Data extract:
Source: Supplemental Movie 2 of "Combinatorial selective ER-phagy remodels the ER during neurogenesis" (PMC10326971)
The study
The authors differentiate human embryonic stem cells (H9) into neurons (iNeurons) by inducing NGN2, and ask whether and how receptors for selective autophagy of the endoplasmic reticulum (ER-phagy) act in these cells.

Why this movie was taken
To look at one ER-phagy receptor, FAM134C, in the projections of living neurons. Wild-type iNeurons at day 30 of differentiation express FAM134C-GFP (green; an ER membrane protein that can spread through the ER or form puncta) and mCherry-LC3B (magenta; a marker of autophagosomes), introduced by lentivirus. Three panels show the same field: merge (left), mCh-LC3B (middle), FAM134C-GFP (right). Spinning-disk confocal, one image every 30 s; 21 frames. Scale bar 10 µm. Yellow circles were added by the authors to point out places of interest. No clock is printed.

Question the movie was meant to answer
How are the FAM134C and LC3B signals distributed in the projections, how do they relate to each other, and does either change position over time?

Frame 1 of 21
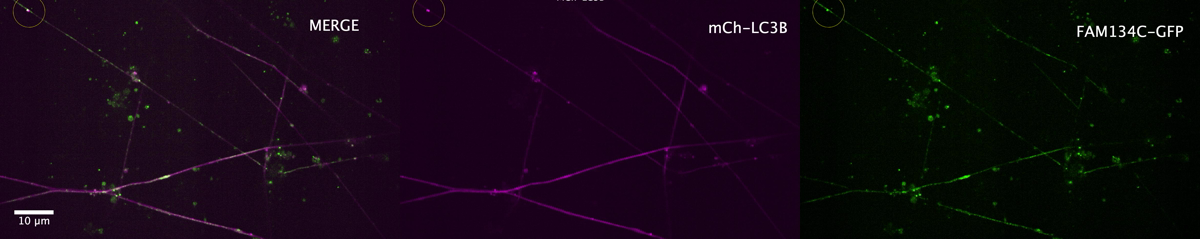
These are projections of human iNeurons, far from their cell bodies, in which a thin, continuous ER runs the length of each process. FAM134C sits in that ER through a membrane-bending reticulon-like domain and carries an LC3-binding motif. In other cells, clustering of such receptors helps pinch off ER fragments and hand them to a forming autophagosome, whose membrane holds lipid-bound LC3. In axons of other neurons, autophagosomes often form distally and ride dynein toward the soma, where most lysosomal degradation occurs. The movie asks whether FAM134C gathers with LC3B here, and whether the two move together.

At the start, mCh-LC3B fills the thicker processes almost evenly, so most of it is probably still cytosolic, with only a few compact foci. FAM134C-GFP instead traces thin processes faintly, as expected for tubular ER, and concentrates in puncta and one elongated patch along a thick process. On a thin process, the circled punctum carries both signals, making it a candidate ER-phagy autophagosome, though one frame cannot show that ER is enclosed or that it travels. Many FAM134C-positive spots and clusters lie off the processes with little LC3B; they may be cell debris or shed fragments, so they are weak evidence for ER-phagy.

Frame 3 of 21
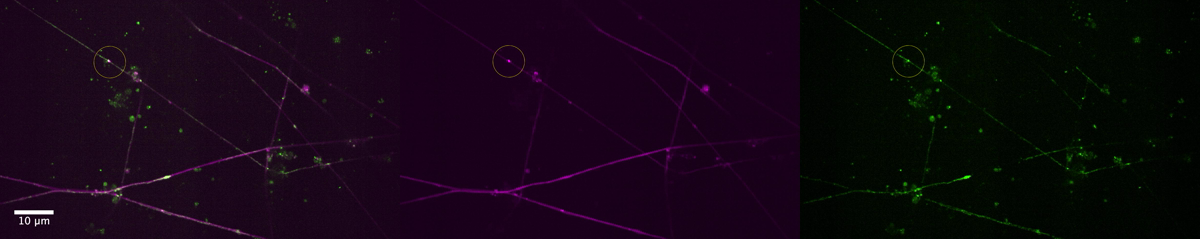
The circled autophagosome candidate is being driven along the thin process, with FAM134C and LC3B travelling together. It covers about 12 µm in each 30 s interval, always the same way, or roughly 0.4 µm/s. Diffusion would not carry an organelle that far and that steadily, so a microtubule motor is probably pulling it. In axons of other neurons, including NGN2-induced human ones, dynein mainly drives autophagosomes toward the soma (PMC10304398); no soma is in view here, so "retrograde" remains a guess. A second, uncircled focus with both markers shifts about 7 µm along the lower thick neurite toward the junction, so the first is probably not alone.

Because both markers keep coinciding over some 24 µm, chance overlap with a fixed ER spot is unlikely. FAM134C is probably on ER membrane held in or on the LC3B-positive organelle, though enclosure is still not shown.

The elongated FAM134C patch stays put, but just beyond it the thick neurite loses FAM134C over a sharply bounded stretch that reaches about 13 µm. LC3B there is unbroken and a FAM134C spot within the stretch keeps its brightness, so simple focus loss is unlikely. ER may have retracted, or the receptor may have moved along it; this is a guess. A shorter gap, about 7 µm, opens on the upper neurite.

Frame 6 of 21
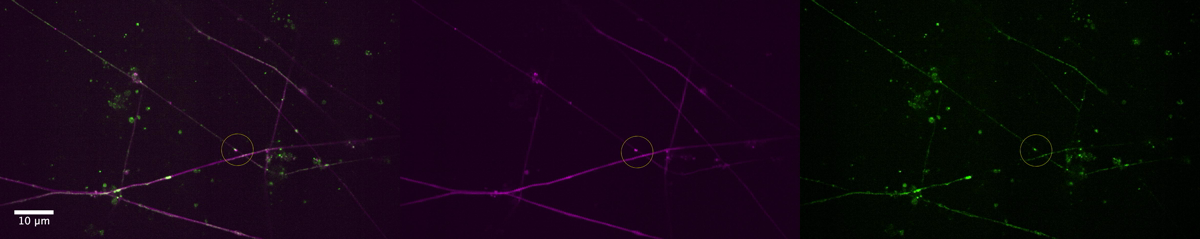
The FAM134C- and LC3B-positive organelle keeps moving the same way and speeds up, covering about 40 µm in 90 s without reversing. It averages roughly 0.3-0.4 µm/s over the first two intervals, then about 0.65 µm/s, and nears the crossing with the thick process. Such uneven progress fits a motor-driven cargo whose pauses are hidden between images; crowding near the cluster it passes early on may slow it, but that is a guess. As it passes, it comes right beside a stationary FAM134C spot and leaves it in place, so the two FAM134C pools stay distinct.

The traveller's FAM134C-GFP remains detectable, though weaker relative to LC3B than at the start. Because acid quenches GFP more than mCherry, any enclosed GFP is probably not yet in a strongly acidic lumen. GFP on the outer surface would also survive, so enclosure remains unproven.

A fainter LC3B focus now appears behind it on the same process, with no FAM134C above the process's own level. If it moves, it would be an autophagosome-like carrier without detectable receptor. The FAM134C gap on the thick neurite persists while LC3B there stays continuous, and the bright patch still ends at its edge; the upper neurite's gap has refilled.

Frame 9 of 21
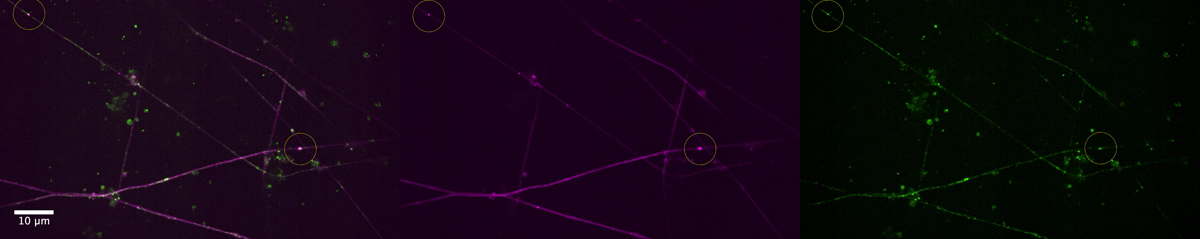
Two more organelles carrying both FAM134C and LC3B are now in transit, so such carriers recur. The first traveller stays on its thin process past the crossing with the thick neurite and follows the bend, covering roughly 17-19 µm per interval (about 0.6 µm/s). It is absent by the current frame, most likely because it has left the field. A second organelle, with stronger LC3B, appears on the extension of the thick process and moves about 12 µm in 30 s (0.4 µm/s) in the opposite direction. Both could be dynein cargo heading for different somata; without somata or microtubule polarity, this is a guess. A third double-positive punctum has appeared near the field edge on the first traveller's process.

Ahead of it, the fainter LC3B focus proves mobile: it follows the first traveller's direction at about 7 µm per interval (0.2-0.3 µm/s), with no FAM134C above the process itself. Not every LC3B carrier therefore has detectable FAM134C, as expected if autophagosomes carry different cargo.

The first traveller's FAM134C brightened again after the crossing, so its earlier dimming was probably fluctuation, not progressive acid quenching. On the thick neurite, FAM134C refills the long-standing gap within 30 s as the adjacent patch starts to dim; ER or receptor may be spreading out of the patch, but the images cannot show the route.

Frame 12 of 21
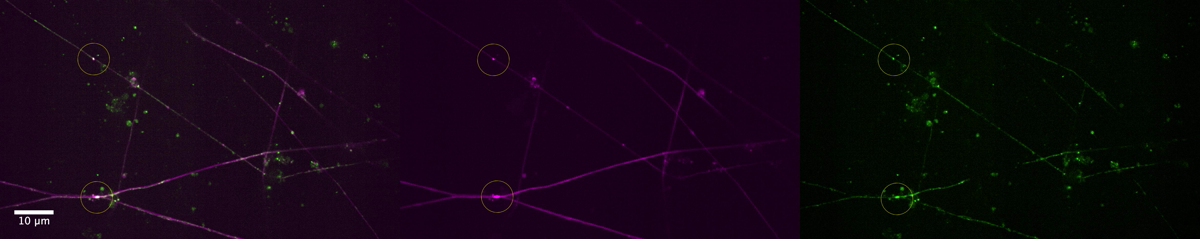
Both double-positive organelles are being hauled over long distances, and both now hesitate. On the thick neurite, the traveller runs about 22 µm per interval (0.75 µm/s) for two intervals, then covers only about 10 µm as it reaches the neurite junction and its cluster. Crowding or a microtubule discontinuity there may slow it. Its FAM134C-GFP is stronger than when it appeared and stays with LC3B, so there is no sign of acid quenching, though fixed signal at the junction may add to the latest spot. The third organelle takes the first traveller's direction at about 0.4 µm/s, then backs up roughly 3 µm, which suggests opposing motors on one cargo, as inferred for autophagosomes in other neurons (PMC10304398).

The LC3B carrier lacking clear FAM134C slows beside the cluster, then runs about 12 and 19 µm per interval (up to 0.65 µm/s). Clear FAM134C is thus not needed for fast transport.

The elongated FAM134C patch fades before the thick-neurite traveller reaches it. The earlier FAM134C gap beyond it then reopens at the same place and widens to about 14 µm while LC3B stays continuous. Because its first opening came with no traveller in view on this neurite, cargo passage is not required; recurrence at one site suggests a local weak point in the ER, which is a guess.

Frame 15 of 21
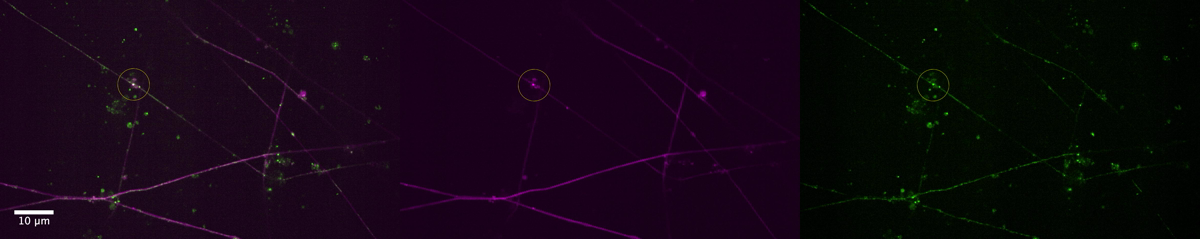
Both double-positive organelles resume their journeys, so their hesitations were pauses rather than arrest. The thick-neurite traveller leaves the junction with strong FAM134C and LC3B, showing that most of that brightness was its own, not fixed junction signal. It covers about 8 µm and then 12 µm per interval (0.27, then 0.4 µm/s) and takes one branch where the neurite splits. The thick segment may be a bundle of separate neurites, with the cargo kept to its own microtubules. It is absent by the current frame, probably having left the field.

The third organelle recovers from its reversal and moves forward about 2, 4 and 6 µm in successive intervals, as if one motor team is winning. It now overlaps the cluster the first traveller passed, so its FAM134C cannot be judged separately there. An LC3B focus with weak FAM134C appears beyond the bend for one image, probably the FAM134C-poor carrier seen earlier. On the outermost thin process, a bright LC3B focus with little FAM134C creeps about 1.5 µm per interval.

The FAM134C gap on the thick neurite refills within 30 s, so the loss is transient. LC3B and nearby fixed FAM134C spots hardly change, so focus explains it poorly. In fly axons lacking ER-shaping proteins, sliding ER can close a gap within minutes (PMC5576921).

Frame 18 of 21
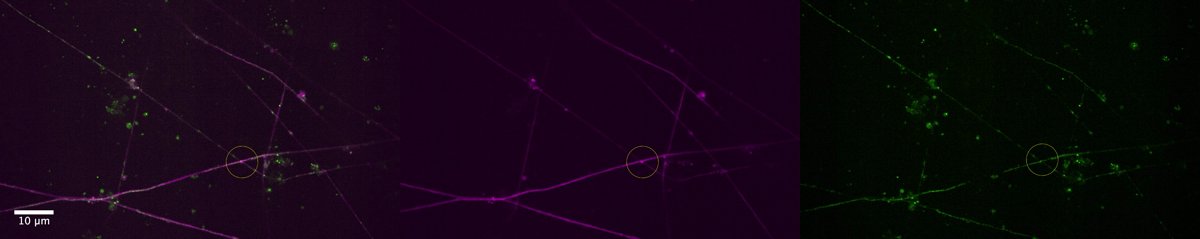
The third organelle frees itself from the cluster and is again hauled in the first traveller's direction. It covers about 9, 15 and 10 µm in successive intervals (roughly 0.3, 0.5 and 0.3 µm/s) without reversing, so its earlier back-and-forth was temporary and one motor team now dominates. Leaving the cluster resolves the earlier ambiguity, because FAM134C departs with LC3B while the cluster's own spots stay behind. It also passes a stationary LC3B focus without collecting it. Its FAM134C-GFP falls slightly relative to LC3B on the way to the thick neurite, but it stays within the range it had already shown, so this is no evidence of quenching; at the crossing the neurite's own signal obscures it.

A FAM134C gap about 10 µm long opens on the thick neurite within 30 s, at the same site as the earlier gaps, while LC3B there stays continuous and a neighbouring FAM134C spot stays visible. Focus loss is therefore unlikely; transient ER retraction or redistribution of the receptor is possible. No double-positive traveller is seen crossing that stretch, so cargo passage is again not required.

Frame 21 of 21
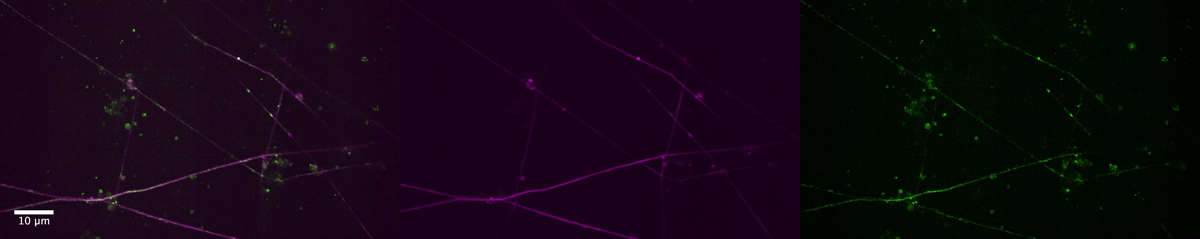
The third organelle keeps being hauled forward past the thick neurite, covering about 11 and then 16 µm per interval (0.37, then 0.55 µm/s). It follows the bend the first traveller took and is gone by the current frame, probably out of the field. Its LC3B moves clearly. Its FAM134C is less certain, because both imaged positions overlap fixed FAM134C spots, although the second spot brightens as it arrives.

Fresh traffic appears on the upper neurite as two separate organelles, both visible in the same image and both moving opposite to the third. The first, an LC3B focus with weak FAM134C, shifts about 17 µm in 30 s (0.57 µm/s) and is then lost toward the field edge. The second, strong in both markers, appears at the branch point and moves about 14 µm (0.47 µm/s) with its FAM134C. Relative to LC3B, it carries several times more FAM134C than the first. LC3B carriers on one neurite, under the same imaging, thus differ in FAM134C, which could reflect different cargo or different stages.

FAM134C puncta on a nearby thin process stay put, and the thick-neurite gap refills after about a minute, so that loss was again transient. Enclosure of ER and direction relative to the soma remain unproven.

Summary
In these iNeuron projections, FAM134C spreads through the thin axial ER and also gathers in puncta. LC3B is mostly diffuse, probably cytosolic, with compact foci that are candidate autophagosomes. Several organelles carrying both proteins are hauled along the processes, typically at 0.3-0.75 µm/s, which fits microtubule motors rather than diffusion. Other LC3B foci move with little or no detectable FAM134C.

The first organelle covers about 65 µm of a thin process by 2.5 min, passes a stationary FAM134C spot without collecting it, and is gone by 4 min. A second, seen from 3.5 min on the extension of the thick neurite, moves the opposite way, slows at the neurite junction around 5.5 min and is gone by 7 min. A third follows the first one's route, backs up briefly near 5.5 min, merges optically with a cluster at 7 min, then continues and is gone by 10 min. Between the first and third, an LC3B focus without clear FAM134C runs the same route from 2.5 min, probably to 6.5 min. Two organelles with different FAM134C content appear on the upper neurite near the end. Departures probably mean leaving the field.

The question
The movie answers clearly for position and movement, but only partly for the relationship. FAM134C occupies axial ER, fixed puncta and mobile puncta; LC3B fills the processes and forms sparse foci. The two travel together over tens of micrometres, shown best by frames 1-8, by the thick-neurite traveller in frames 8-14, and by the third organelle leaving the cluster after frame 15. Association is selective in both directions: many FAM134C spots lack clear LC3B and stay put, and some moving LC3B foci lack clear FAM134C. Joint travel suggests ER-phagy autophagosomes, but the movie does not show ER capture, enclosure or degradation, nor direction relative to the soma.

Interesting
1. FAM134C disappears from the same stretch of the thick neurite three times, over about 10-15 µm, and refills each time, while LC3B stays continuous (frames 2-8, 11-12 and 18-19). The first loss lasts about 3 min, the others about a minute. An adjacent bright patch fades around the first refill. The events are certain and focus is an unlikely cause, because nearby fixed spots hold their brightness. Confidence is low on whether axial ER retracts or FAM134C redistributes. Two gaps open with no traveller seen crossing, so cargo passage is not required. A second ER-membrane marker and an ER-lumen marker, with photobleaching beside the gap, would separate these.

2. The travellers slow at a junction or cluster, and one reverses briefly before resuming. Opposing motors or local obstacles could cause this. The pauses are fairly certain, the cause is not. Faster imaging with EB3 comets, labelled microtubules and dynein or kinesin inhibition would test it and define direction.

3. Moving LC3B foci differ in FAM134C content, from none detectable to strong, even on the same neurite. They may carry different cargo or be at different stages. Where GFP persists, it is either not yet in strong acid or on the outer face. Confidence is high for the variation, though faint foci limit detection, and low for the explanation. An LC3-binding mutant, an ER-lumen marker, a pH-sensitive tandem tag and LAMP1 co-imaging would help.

--

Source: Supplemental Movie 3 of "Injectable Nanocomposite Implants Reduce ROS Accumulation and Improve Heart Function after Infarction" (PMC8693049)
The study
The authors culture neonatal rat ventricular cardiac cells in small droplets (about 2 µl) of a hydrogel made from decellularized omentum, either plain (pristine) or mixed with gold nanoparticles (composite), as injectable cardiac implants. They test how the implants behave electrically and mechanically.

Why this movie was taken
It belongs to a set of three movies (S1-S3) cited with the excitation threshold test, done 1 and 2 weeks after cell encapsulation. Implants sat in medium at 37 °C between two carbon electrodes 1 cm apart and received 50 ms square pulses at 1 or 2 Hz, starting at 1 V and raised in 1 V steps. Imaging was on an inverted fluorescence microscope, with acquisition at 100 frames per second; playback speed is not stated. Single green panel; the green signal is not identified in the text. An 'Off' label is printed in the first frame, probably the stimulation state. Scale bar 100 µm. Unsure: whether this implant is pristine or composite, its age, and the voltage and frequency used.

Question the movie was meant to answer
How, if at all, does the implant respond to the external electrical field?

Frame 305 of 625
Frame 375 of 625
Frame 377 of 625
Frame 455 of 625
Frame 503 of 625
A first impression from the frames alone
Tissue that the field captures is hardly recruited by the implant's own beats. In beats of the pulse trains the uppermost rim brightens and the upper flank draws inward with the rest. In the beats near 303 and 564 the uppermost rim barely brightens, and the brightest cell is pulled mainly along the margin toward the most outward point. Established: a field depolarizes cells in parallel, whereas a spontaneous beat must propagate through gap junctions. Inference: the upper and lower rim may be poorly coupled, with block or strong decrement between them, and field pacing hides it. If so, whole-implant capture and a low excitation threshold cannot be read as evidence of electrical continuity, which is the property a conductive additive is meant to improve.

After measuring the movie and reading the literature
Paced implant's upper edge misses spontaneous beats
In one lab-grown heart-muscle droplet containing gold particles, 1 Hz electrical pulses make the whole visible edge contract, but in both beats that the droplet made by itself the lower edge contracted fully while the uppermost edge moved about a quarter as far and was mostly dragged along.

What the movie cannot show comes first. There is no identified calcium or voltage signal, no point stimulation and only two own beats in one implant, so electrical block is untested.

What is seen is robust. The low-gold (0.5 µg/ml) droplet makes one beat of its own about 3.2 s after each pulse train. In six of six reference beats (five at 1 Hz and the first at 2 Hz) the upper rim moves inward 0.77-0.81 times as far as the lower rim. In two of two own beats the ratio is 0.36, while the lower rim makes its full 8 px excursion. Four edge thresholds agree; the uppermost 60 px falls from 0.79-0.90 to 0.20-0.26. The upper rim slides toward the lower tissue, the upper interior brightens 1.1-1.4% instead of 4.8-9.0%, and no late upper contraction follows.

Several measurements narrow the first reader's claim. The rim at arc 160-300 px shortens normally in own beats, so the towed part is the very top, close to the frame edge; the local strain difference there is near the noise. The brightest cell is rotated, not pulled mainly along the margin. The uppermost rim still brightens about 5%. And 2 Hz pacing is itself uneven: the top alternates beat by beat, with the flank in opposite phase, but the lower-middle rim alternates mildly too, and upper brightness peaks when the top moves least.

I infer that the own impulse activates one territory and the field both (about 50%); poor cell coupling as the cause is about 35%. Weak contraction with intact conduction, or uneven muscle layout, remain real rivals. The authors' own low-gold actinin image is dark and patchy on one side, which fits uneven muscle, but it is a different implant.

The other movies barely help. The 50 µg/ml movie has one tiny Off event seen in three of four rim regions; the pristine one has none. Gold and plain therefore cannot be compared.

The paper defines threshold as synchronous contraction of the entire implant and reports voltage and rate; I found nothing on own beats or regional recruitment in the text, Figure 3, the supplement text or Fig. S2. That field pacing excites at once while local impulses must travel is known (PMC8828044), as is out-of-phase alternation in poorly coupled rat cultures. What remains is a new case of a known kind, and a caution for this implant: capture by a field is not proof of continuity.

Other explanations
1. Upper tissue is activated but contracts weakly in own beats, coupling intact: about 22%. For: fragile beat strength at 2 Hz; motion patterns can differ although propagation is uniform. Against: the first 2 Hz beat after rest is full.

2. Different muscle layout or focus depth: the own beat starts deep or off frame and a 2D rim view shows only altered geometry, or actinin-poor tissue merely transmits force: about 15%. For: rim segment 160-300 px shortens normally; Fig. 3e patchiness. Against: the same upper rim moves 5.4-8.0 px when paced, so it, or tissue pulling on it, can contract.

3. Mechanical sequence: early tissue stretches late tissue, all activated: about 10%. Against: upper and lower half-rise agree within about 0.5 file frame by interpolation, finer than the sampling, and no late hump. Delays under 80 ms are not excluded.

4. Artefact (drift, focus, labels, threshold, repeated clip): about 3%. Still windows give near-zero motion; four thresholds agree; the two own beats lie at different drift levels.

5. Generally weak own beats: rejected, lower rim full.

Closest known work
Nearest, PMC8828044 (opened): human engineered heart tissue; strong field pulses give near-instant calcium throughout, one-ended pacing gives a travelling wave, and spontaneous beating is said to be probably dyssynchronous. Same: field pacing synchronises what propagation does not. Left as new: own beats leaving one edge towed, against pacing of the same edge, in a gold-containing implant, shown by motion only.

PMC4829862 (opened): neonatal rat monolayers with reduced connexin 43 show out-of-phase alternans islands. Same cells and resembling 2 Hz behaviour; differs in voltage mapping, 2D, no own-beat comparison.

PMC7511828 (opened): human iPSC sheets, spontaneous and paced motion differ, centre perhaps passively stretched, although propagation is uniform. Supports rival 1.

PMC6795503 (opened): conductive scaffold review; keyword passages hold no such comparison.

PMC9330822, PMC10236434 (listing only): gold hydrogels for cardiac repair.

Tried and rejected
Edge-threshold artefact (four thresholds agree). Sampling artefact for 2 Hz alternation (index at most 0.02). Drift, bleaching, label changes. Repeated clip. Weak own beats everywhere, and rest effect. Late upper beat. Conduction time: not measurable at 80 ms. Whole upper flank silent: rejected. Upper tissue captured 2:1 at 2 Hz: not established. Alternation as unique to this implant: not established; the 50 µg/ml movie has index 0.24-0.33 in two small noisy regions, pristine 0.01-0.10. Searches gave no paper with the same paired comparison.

Task brief: Only the lines with "Supplemental" are needed; find them in the records and copy each one.

Answer space:
Source: Supplemental Movie 2 of "Combinatorial selective ER-phagy remodels the ER during neurogenesis" (PMC10326971)
Source: Supplemental Movie 3 of "Injectable Nanocomposite Implants Reduce ROS Accumulation and Improve Heart Function after Infarction" (PMC8693049)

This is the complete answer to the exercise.